** Task inputs follows **
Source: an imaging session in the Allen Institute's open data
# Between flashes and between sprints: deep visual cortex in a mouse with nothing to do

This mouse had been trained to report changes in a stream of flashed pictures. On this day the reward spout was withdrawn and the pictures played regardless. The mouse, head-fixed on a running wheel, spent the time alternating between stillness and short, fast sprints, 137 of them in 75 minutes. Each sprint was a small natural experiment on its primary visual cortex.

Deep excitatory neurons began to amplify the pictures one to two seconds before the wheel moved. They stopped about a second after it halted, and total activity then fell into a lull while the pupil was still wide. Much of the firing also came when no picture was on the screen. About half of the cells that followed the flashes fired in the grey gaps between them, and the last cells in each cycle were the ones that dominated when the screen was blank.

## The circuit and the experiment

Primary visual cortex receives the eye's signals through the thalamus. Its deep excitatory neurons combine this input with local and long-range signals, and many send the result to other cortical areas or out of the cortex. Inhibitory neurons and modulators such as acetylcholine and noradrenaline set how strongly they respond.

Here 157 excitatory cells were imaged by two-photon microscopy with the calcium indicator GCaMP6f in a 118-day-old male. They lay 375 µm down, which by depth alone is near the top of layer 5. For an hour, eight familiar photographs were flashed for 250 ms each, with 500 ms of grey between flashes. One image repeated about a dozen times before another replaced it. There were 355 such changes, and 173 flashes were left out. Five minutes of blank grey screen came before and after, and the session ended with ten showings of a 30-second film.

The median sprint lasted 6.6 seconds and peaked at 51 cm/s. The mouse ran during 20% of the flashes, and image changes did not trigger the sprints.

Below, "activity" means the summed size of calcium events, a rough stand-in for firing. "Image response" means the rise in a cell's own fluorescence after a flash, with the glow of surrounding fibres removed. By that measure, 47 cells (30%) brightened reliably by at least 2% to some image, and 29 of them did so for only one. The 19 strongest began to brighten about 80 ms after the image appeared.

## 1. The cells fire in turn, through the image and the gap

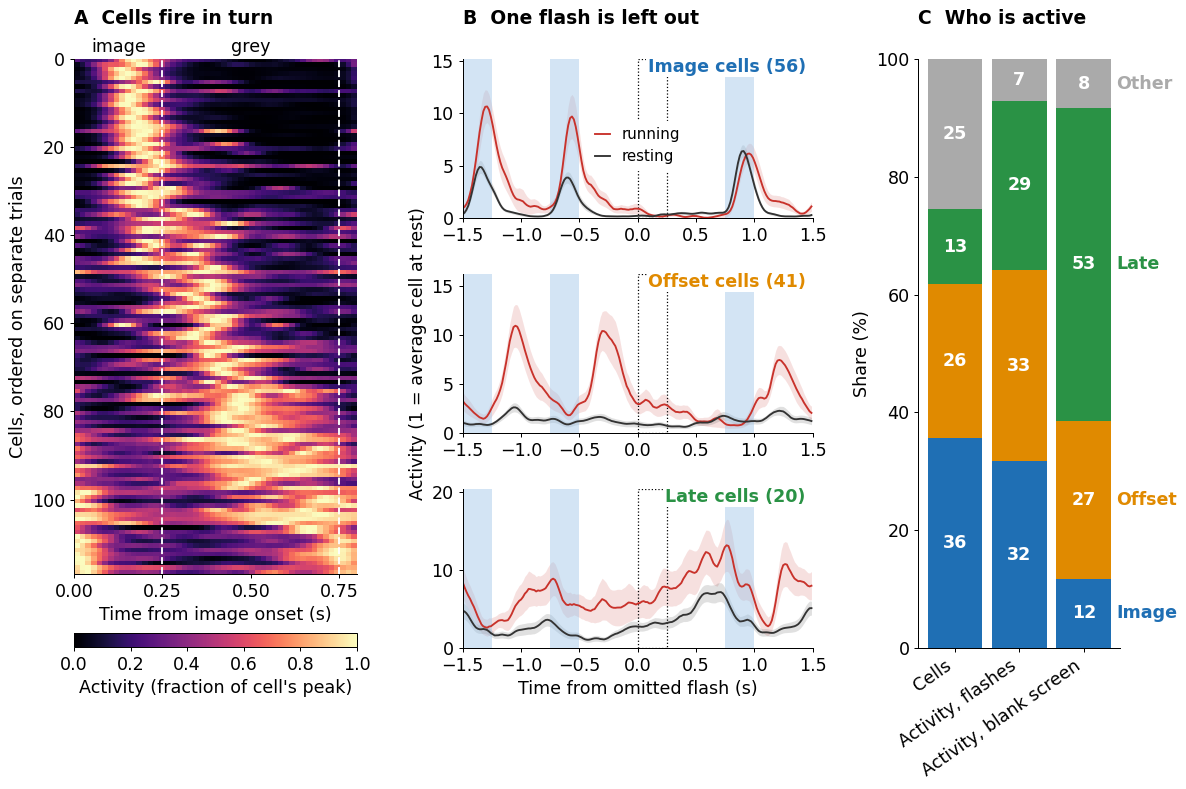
Of the 157 cells, 117 fired at a preferred moment in the 750 ms cycle, and together they covered nearly all of it (panel A). A cell's moment differed by a median of only 25 ms between separate halves of the trials. The order is a continuum, but it helps to divide it into three groups.

- **Image cells** (56) centred their activity about 0.23 s after image onset.
- **Offset cells** (41) centred theirs at 0.46 s, about 0.2 s after the picture had gone.
- **Late cells** (20) centred theirs at 0.67 s, just before the next flash.

The offset and late cells together produced 61% of all activity during the hour. This was not the fading glow of an earlier response, because their fluorescence rose during the grey.

Image cells were the most selective. On held-out trials, the best image accounted for a median 53% of an image cell's activity, 29% of an offset cell's and 20% of a late cell's, where no preference would give 12.5%. Even so, the offset and late cells retained something of the vanished picture. Their activity in the gap identified it on 37% of held-out running trials and about 22% of resting trials, against the same 12.5% chance level.

Offset cells were prominent mainly during sprints. When a running mouse was denied a flash, their activity fell to a third (panel B), so most of it depended on the preceding picture. The simplest explanation is that the return to grey is itself a stimulus, because every dark patch brightens and every bright patch dims. Rebound from inhibition could contribute, and because every flash had the same length, a much-delayed response to the picture's arrival is also possible. None of these requires the cortex to hold a memory.

## 2. The late cells dominate when there is nothing to see

The late cells behaved as though pictures interrupted them. At rest, each flash roughly halved their activity, which then climbed back through the gap. When a flash was omitted they kept climbing until the next real image cut them off, and their activity over that cycle doubled. During running the increase was 1.5-fold and uncertain, with only 30 omissions available. Of the 14 cells that individually brightened during omissions, nine were late cells.

This could pass for a signal that an expected picture is missing, but the blank screen suggests something plainer. Late cells made up 13% of the population and produced 53% of its blank-screen activity (panel C). Their share was 51% before the hour of flashes and 54% after it. Image cells, 36% of the population, produced just 12%. In the resting mouse, 1.2% of cells were active at a given moment during the flashes, within the range seen on the blank screen (0.6% before, 1.4% after). The pictures mostly changed which cells those were.

Most late cells are therefore probably spontaneously active neurons that each image inhibits, and their ramp is the recovery. At rest, 16 of the 20 were quieter during the flashes than on the blank screen, although the two most active during the flashes were exceptions. One observation leaves room for more. By the end of an omission the group reached about twice its average blank-screen level. However, that overshoot depended heavily on one cell and on which blank period served as the comparison.

In the same task, Garrett and colleagues (2020, eLife) found ramps between familiar images and through omissions in VIP cells, a class of inhibitory neuron that suppresses other inhibitory neurons. Such ramps were rare in superficial excitatory cells. This deep plane holds an excitatory minority with a similar time course. Whether VIP cells release them is a guess.

## 3. Amplification starts before the sprint and ends with it

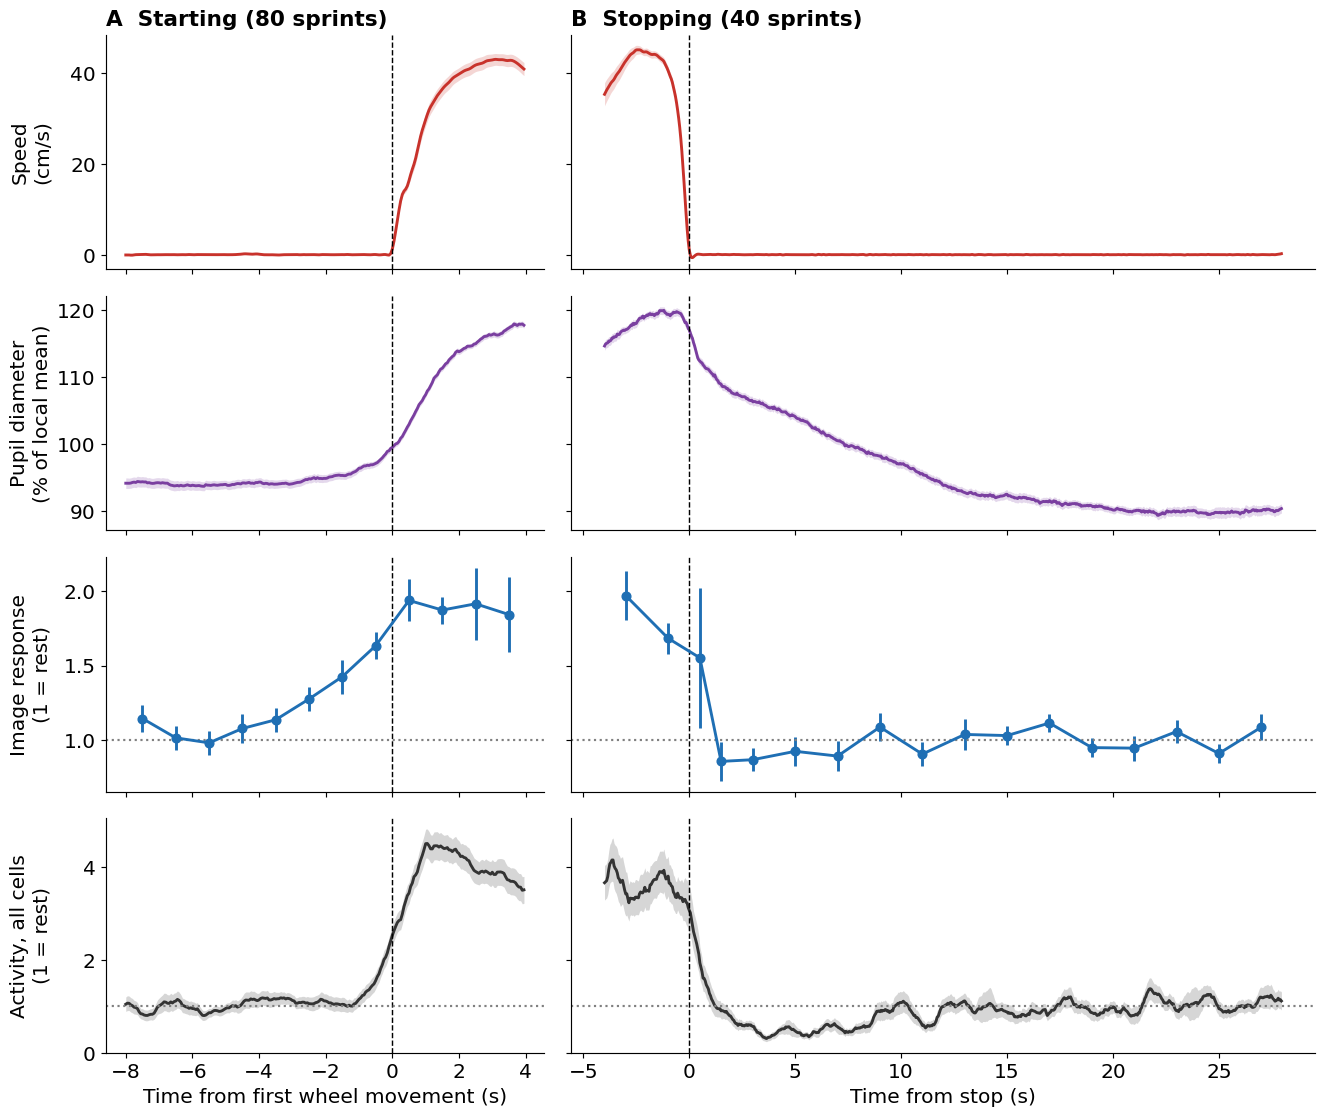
Running raised total activity during the flashes 3.6-fold. It significantly increased the activity of 123 cells and lowered that of three. Image responses grew 1.7-fold, and the population became more informative: a single flash response identified the picture on 93% of running trials, against about 80% of an equal number of resting trials. The effect resembled a switch, since image responses were as large at 5–20 cm/s as above 45 cm/s, although the slow speeds came mostly as sprints began or ended.

The change came before the movement. Across 80 sprints that followed at least ten seconds of rest, image responses were already 33% larger one to two seconds before the wheel first turned. They were 47% larger in the final second, when the pupil had widened by only 3% and total activity was just beginning to climb. The three groups then joined at different times. Image cells reached half of their rise in activity as the wheel started, offset cells 0.35 s later and late cells 1.3 s later.

Stopping was abrupt. Activity fell halfway to its resting level within about 0.4 s, whereas the pupil took 4.7 s. A wide pupil alone therefore did not mean a responsive cortex. At matched pupil size, running still gave about four times the activity and 1.5 times the image response. The resting pupil also widened by 20% over the hour while resting image responses stayed constant. Matching for eye position or for sideways movement of the brain likewise left the running effect intact.

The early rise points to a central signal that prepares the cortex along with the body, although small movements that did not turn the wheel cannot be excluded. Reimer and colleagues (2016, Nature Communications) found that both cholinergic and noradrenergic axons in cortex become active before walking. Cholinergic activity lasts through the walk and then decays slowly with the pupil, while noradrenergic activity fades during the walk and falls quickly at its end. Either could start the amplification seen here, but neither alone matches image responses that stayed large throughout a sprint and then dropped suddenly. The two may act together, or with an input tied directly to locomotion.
** End of Task inputs **
=== Directions for this task ===
Your answer must be the lines from the first line of the records through the line containing "## The circuit and the experiment", copied exactly.

=== Solution to this task ===
Source: an imaging session in the Allen Institute's open data
# Between flashes and between sprints: deep visual cortex in a mouse with nothing to do

This mouse had been trained to report changes in a stream of flashed pictures. On this day the reward spout was withdrawn and the pictures played regardless. The mouse, head-fixed on a running wheel, spent the time alternating between stillness and short, fast sprints, 137 of them in 75 minutes. Each sprint was a small natural experiment on its primary visual cortex.

Deep excitatory neurons began to amplify the pictures one to two seconds before the wheel moved. They stopped about a second after it halted, and total activity then fell into a lull while the pupil was still wide. Much of the firing also came when no picture was on the screen. About half of the cells that followed the flashes fired in the grey gaps between them, and the last cells in each cycle were the ones that dominated when the screen was blank.

## The circuit and the experiment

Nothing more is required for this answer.